Thursday's decision to cease new bond purchases is contingent on the inflation picture evolving in line with the central bank's forecasts, which were upgraded on Thursday. It, and other future policy decisions, are also hinged on Europe, the US and world more generally avoiding a so called trade war. 

The ECB said Thursday that it now expects Eurozone inflation to sit at 1.7% for the 2018 year which, up from the 1.4% forecast issued in March, is not far off from the central banks "close to but below" 2% target. The forecasts for inflation in 2019 was held steady at 1.7% but the projection for 2020 was upgraded from 1.4% to 1.7%. 

Eurozone growth forecasts were also revised Thursday, with the bloc's economy now projected to grow by 2.1% in real terms for 2018, down from the 2.4% forecast issued back in March.

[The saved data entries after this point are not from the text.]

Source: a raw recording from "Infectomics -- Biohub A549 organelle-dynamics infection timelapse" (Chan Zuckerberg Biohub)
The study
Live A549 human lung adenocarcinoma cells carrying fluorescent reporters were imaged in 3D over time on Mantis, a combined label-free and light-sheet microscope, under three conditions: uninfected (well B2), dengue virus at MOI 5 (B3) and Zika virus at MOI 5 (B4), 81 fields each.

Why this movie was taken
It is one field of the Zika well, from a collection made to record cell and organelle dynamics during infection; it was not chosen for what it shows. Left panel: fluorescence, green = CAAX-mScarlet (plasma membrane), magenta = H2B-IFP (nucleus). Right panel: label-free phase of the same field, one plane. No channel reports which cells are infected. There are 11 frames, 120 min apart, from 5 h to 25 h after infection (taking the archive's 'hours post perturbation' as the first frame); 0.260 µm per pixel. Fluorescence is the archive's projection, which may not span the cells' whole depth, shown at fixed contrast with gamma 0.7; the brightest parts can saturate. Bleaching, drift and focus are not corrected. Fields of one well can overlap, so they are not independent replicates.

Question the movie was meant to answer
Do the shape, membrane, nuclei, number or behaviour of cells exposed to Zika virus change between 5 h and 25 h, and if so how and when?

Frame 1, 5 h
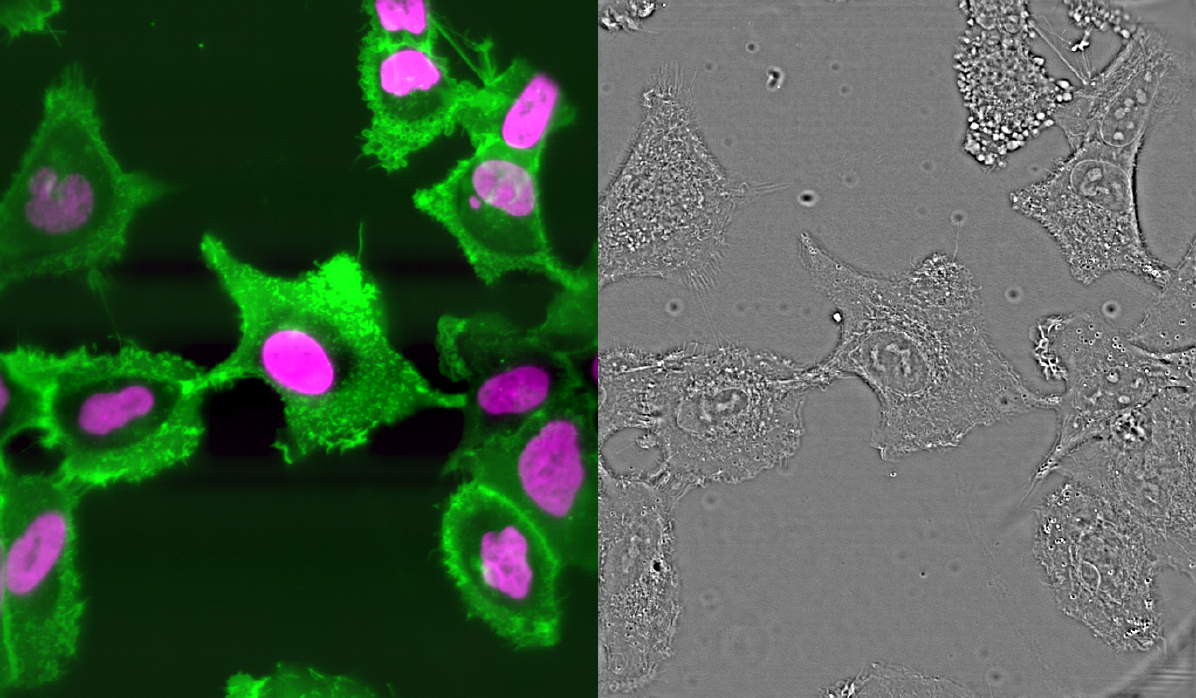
These A549 lung carcinoma cells adhere through a spread, actin-supported cortex. CAAX-mScarlet, lipid-anchored to the inner leaflet, reports the plasma membrane and its folds, while H2B-IFP reports chromatin. From other work, Zika virus enters by endocytosis and replicates on remodelled ER beside the nucleus; in A549 cells at lower dose, viral translation and replication surged at 12 to 16 h and titre rose from 16 h (PMC8265652). The experiment asks whether the cells change between 5 h and 25 h. At 5 h, entry and early translation are probably under way, but nothing here identifies infected cells.

Most cells are attached and in interphase: the central cell spreads several protrusions, touches neighbours through narrow arms, and carries short microvilli or ridges plus a membrane-dense patch, probably a ruffle. Phase shows nucleoli in several intact nuclei. The upper left cell differs: its notched nucleus has coarse, grainy H2B and shows no nucleoli in phase, possibly early prophase, although its thick body hides detail. The population is already uneven. At the top, a margin crowded with rounded, refractile, membrane-bounded blebs surrounds two bright, compact nuclei with a membrane-dense band between them, the upper one cut by the field edge; stress or a recent division could explain this. Several nuclei are lobed, and a neighbour has a small H2B body beside its nucleus, probably a micronucleus from an earlier faulty division. Such irregularities are common in cancer lines, so they form a baseline and cannot be credited to Zika.

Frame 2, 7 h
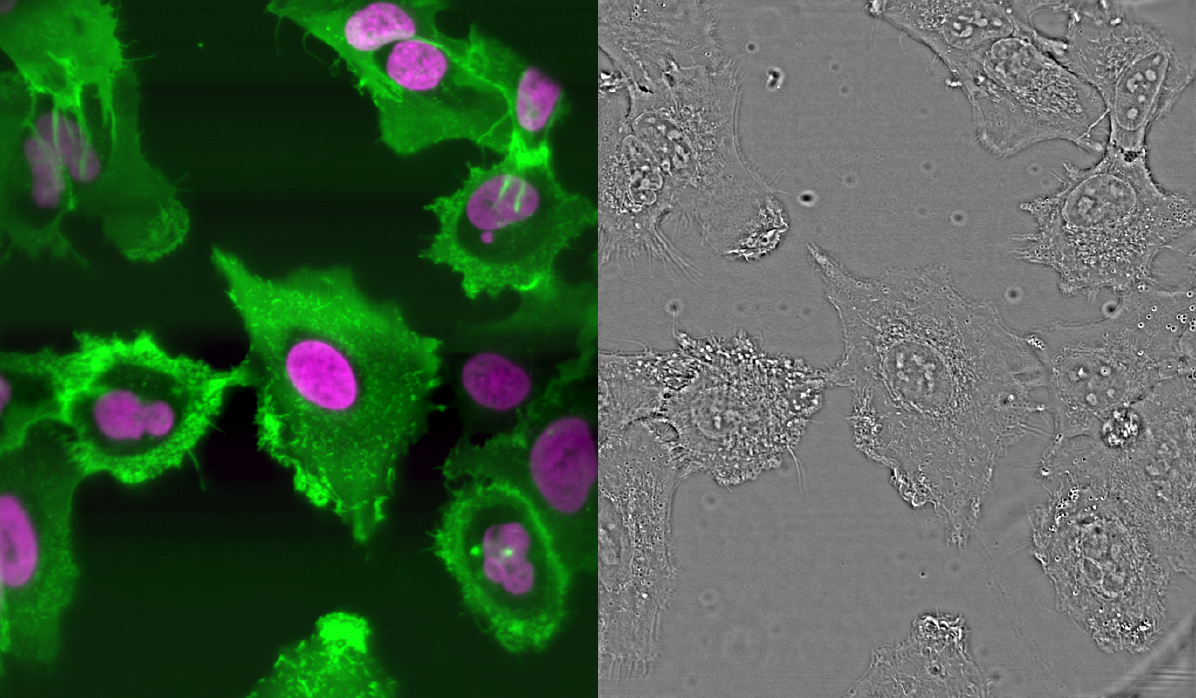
The upper left cell has probably divided: one grainy, notched nucleus at 5 h is now two smooth nuclei with nucleoli, in flat cells separated by a membrane seam. The pair's summed H2B signal matches the single nucleus before, about 56 units each time, as expected when one chromosome set pair is shared out. Mitosis was not caught, and a neighbour sliding in is not excluded.

Elsewhere the cells migrate and remodel their edges. The central cell disassembles its upper ruffle, loses its narrow arm toward the right-hand neighbour and gains a broader margin there. It builds new membrane folds along its lower left edge and extends a pointed protrusion beneath, probably through shifting Rac-driven actin assembly and adhesion turnover.

The upper blebbed margin, if I have followed it correctly, has flattened into a smooth sheet around two adjacent intact nuclei with clear nucleoli and a dense membrane band between them. Respreading after a recent division now fits well, and a dying cell is unlikely. The left-hand neighbour does the reverse, drawing in and roughening its margin.

The lower right cell has gained compact CAAX-mScarlet spots at its lobed nucleus, probably endocytosed membrane or overlying folds. The micronucleus persists. With spreading, retraction and probable division present and no visible death, nothing here points specifically to Zika.

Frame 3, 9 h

Projections for growth in 2018 and 2019 were held steady at 1.9% and 1.7% respectively. 

Most importantly, all of these forecasts are hinged on the European Union avoiding a so called trade war with the United States, as well as the broader global economy not being pulled into a conflict where the weapons and bullets come in the form of protectionist trade policy measures and tariffs. 

President Donald Trump imposed tariffs on imports of steel and aluminium into the US, from the EU, Canada and Mexico, at the end of May in a move that drew allegations of "protectionism" and swift threats of retaliation from the European Commission. President Trump has previously responded to retaliatory trade tariffs, from China, with yet more American tariffs.

The White House has since flagged disproportionately large EU tariffs (10%) on imports of American made cars into the bloc and threatened to raise US levies (2.5%) against European automotive goods. The European automotive industry generates in excess of 500 billion in turnover annually and is reponsible for hundreds of thousands of jobs globally. Many of these jobs are in North America, but even more of them are in Europe. 

Fears are that European Commission officials will retaliate against the steel tariffs, drawing all of Europe into the quagmire of a tariff fight that the bloc is destined to lose, given the large imbalance between the EU and US. Census Bureau data shows US companies and consumers spent $150 billion more in the continent during 2017 than their European peers did in the US.